ズッシリとした重さとシルキーなツヤ消し黒塗装は、Artライン登場以前のシグマ高級レンズの趣である。質量は1,150gと、キヤノン「EF MACRO 100mm F2.8L IS」(625g)や、シグマ「MACRO 105mm F2.8 EX DG OS HSM」(725g)と比べるとかなり重いが、意外にコンパクトなので、中身が詰まっている印象だ。持った感じのバランスはよい。

フォーカスリングはとても幅が広く、ゴムの指掛かりが良好、適度なトルクと、回しやすい。AFで使う場面が多いとしても、マニュアル時の回しやすさは大変重要だ。

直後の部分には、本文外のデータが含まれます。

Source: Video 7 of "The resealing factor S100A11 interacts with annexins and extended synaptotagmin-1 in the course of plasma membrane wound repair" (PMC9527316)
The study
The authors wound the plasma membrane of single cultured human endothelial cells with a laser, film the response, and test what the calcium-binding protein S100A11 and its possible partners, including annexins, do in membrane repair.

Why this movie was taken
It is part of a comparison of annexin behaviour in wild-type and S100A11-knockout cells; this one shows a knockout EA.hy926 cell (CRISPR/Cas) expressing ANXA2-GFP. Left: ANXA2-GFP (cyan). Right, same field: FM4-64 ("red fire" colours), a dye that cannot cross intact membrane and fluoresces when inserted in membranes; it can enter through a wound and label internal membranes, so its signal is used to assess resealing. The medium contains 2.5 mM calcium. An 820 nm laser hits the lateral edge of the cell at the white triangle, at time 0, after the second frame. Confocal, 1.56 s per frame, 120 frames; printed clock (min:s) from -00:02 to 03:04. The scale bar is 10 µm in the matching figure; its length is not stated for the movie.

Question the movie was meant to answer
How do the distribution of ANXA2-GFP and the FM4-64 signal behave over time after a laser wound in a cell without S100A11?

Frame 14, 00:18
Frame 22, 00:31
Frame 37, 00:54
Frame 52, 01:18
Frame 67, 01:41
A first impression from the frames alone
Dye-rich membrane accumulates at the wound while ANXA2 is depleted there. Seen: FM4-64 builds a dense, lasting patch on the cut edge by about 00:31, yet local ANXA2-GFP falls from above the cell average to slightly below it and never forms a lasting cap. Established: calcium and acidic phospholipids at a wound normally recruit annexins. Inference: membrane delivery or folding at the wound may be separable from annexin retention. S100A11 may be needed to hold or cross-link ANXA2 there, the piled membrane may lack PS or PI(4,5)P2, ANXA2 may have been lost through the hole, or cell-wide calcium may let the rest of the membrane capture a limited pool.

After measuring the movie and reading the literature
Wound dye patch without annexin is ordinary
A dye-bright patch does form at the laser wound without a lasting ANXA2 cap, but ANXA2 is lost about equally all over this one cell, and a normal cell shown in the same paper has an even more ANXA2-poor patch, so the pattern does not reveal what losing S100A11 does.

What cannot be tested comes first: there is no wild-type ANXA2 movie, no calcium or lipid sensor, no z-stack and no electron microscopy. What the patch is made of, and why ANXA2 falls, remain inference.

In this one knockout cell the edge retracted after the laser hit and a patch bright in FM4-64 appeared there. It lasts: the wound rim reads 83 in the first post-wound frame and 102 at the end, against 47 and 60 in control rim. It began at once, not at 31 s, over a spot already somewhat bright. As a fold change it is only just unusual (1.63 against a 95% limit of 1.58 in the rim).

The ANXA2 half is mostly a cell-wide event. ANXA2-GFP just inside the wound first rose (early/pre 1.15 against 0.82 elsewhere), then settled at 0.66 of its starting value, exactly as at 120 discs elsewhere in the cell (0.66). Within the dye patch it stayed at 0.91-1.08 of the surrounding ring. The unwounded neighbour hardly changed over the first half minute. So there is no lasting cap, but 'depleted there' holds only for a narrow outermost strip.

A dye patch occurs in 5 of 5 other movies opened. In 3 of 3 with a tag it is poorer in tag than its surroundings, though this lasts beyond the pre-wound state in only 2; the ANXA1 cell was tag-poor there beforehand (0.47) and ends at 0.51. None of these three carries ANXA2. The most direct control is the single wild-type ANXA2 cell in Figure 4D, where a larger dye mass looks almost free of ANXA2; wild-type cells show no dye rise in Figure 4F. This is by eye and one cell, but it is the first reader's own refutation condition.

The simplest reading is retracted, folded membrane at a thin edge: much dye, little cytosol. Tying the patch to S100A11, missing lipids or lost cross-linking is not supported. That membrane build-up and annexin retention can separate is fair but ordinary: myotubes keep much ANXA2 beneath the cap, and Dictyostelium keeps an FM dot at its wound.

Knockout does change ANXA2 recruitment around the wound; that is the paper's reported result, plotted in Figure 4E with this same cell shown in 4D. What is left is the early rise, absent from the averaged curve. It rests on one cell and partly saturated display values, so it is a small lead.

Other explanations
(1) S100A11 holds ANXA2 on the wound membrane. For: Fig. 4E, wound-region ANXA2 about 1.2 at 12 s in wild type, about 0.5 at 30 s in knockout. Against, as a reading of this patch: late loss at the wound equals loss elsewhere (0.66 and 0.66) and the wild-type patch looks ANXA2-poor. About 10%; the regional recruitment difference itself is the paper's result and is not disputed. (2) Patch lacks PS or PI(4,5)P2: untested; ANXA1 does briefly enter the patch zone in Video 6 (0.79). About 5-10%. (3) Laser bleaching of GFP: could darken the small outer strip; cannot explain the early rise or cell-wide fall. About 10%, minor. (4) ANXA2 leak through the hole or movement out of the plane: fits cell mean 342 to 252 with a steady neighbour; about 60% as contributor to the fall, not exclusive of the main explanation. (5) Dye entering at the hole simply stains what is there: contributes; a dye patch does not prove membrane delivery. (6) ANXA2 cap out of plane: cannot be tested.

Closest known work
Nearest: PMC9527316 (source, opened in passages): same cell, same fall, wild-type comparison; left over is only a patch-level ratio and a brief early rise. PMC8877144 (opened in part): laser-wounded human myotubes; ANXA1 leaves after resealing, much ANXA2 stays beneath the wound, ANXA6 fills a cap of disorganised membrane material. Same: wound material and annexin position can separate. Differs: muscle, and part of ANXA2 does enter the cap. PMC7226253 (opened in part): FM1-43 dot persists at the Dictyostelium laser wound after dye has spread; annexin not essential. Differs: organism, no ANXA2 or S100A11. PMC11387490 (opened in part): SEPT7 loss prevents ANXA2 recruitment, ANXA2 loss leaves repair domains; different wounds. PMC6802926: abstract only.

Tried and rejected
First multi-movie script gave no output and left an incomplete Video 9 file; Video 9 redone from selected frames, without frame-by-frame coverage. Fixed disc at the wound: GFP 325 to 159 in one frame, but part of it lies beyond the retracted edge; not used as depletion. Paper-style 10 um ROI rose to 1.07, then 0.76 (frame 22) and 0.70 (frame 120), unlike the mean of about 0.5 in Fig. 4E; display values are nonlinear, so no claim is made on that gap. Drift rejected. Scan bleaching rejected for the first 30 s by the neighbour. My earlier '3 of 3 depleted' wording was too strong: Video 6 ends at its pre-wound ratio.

また、HSM(超音波モーター)で駆動されるAFは静粛で速く、手ぶれ補正のOS(Optical Stabilizer)もよく機能する。しっかりした三脚台座は、締めるのも外すのもワンタッチだ。

ソフトなボケ味はポートレイトにも最適。作例は絞り開放で撮っているが、まつげはシャープに、肌はなだらかに、髪の毛や肩の輪郭は優しく背景に溶けていく感じで描写できた
1/50秒・f2.8・ISO800
モデル:熊乃あい

三脚を構えて絞り込んでも非常にシャープだ
1.3秒・f22・ISO400

この一本がカメラバッグに加わるなら……

望遠マクロの性能と使い勝手がもっとも生きるのは、昆虫や小動物の撮影だろう(もちろん花や植物も)。「SIGMA APO MACRO 150mm F2.8 EX DG OS HSM」はレンズ前17.5cmで等倍になり、小さな昆虫でも余裕のワーキングディスタンスが取れ、被写体が逃げにくい。動物園など被写体に近づけない場合も重宝し、優秀な手ぶれ補正によって、手持ちでも不安感はない。

1/2500秒・f3.5・ISO200

1/1250秒・f5.6・ISO400

1/1000秒・f3.5・ISO400

1/100秒・f5.6・ISO800

美しいボケ味も望遠マクロの魅力だが、「SIGMA APO MACRO 150mm F2.8 EX DG OS HSM」は9枚羽円形絞りを採用していることもあり、前も後ろも素直でソフトなボケ味だ。

マクロ6 1/800秒・f2.8・ISO100

マクロ7 1/200秒・f5.6・ISO200

ピントが決まりさえすれば(マクロ撮影では往々にして難しかったりもする)、優れた解像感、ボケ味は素直でなめらか。一言でいうと非常に使い出のある高性能レンズだ。それなりの大きさと重さがあるため、気軽に持ち歩いたり、テーブルトップの小物や料理を撮ったりには向かないし、画角が狭いのでポートレイトを撮るのも距離が必要となる。しかし、この一本がカメラバッグに加わるなら、大きさや重さ以上に写真の可能性が広がることは間違いない。